IV. SOME EFFECTS OF THE OBSERVER'S NAIVE PSYCHOLOGY IN THE TURING TEST

21. When naive psychology is taken into account, the observer's role in the Turing test is not quite as passive as it might have seemed. The psychological baggage of the observer plays an important role in the Turing test, implicitly if not explicitly. Often this shows up as a disposition to see systems as intelligent even when they aren't (Caporael, 1986; Collins, 1990), a phenomenon that was particularly striking in the evaluations of ELIZA (Weizenbaum, 1976) and PARRY (Colby, 1981). Another surprising example is that of Garfinkel (1967), whose advice system actually behaved completely at random, but nevertheless its users were quick to see significances in the answers; even when the answer contradicted a previous one "the underlying pattern was elaborated and compounded over the series of exchanges and was accommodated to each present 'answer' so as to maintain the 'course of advice'" (Garfinkel 1967).

22. There are many factors involved in deciding whether something else has a mind or not, but perhaps the two most influential are physical similarity and familiarity (Eddy et al., 1993). Among other things, people quickly probe for a system's similarity to themselves and use this as a predictor. This is the Cartesian argument from analogy, but as a mechanism not as an argument: instead of being a reply to the philosophical "other minds" problem, it is a solution to the psychological "other minds" problem -- in the form of a mechanism for ascribing mental states to others who look similar. The logical invalidity of the philosophical argument cannot be doubted (Hauser, 1993), but logical validity isn't the point, psychologically this is part of what people do -- not deliberately or consciously -- it is just the natural behaviour of naive psychology.

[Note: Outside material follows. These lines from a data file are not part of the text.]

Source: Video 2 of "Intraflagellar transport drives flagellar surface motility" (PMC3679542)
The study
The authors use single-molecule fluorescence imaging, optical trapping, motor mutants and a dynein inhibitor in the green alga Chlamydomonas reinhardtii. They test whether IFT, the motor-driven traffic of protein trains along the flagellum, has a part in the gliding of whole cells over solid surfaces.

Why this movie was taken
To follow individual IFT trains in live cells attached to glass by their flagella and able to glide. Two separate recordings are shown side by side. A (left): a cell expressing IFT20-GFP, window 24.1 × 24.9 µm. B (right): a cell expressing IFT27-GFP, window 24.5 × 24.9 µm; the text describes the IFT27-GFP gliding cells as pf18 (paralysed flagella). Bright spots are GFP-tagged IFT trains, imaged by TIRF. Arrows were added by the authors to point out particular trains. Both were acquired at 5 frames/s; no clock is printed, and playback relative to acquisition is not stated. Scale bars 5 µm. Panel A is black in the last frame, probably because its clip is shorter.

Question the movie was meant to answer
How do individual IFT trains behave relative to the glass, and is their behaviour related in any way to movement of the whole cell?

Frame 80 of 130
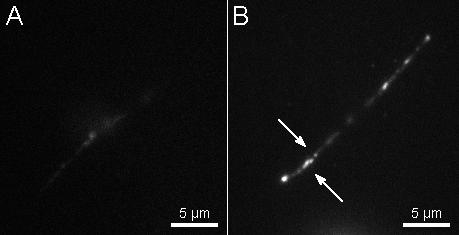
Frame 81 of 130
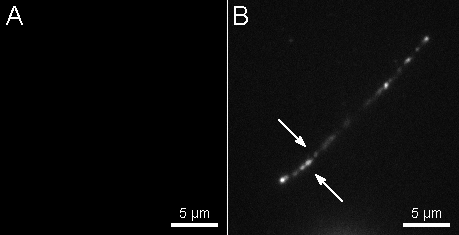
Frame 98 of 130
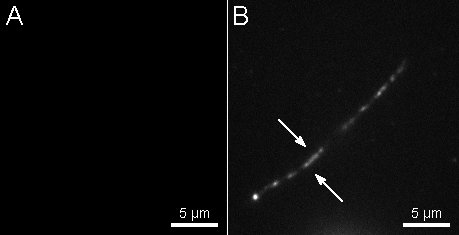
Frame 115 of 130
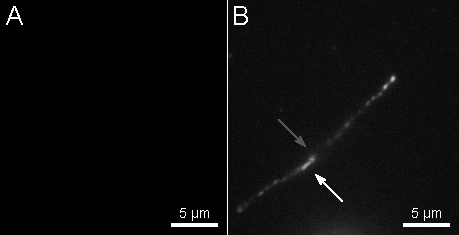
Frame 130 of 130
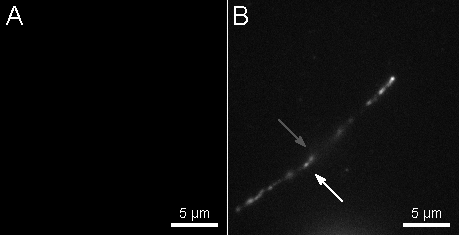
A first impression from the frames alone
The gliding axoneme bends at the place where trains are held on the glass, as if threaded through a pivot. Seen: the leading tip leaves the original flagellar line at a shallower angle, while the trailing tip follows the old line. From about frame 93 the segment ahead of the held trains lies roughly 10-15 degrees (by eye) off the part behind. The bend stays near the arrowed spot while several µm of axoneme pass it, so it is nearly fixed on the glass but moves along the axoneme toward the base. The notes mention only a slight tip bend. Inference: the held material is a real mechanical anchor that can set a pivot, and perhaps heading, in a cell whose flagella are probably paralysed (pf18). By the end the bend also lies close to the base, where the two flagella may simply meet at an angle.

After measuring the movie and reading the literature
Flagellum slides through a bend fixed on glass
In one gliding algal cell, the leading flagellum slid through a bend that stayed put on the glass, next to stalled transport particles but equally next to where its tip had rested before the glide, so whether the particles cause the bend is untested.

A Chlamydomonas cell glides when transport trains in its leading flagellum become stuck to the glass and dynein pulls the axoneme past them. Do stuck trains also act as a pivot that bends the flagellum? The bend is real; the pivot claim cannot be decided here, and the tests that could be run do not favour it.

In panel B, one glide of one cell, I traced the flagellum in every frame and fitted two arms. The front arm lies 14.3 ± 1.7 degrees off the rear. In all 39 frames from frame 92 the hinge stays at one place on the glass (SD 0.13 µm), while its distance from the tip grows to 8.9 µm. Earlier fits scatter too much to say. The bend is not fixed to the axoneme, and it is at least about 2.7 µm from the cell-body gap.

The hinge lies at the front edge of the held-train band, but also 0.2 µm from where the tip had rested. It does not follow the band's slow drift (r = 0.33). The front arm shifted by about 8 degrees after its first turn; I first placed that pivot inside the held band, but it moves from L = 3 to 25 with the fit window, so it proves nothing.

Across five pivot or bend places in three cells, two are within 1 µm of held material, one is borderline and two have none. In panel B about 27-35% of the flagellum is that close by chance. The same leading flagellum later swung about a point 5 µm from any held train, and Video 5's bend spreads, with no long-lived held band seen. Panel A's tip flicks about beyond a stationary patch, but that strain is not stated to be paralysed, so beating could do it.

The simplest account is that an attached flagellum slides along the path its tip laid down. The glass was treated with poly-L-lysine to hold flagella, and paused trains are normally densest near the tip (Figure 5C), so train and bend would coincide by default. Gliding microtubules behave alike: the free tip fluctuates and is frozen on binding.

The paper's kymographs plot distance along the flagellum only and so hide bends; Figure 4 uses a shared fixed point only for alignment. I found no report of the bend. What remains new is one measured example. Cause, clamping and steering are untested; deciding them needs many glides in which held trains and the first tip turn are more than 1 µm apart, on uncoated glass, with a contact marker.

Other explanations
1. Train clamp (reader's idea), about 25%. For: hinge at the tip-side edge of the held band; low lateral scatter at held clusters; panel A. Against: two of five places have no held band; hinge does not track the band's drift (r = 0.33); swing pivot depends on fit window; low scatter may arise because moving trains on different doublets broaden the centroid.
2. Path frozen where the tip first turned, trains incidental, about 65% (with general adhesion, poly-L-lysine included). For: hinge 0.2 µm from resting tip; single track; coated glass; paused trains are commonly most abundant near the tip (Figure 5C), so coincidence is expected. Against: the front arm shifted about 8 deg after first turning, so it was not frozen at once.
3. Junction of the two flagella at the base, under 5%: hinge is about 2.7 µm or more from the gap.
4. Intrinsic axonemal bend, under 5%: the bend moves along the axoneme.
5. Drift, splice or arrow artefact, under 2%.
For panel A a further rival is active beating: the strain is IFT20-GFP in ΔIFT20, not stated to be paralysed.

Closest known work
PMC8866476 (opened, passages) is nearest in mechanism: gliding microtubules follow their leading tip; the free tip fluctuates and is frozen when a motor binds. Same geometry; differs as simulation and theory on single filaments.
PMC3679542 (opened, passages) is the source: held trains as tethers and a shared fixed point; no bend measured.
PMC12021028 (opened, passages): gliding and adhesion persist without FMG1; no bend in passages read.
PMC7759384 (opened, passages): adhesion force falls in glycosylation mutants while gliding persists; no bend in passages read.
Left as new: one measured example of a whole flagellum sliding through a glass-fixed bend. From memory only: pivoting about single kinesins.

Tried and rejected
Swing pivot inside the held band: reported from a check (L 7.5-11.5), withdrawn because a check gives 3, 7 or 25 by fit window. Hinge before frame 92: too noisy. Held train at every pivot: failed. Lateral scatter as proof of clamping: inconclusive. Panel A SD near L 150-165 is disturbed by the arrow and unused. Video 5 bend (ridge at L = 110 moves from +7.3 to -1.6 px) spreads and does not stay fixed. Frame-by-frame search for the cell-body gap was noisy; the 60-frame median was used.

23. If this is a psychological phenomenon, then it ought to be possible to study it empirically. It would show itself as a tendency to ascribe mentality and mental states to others in proportion to their similarity to the ascriber. One likely candidate phenomenon is anthropomorphism. Very few psychological studies of anthropomorphism have been made, but one (Eddy et al., 1993) shows a strong tendency to preferentially ascribe mental states to some forms over others in a way that broadly correlates with the (false) "evolutionary ladder." If we imagine this a bit like a very short Turing test, so short that no proper interaction is possible, it seems the physical form does have an effect, but no studies have been carried out on the extent to which these prejudices carry forward into assessments of behaviour over longer periods of interaction.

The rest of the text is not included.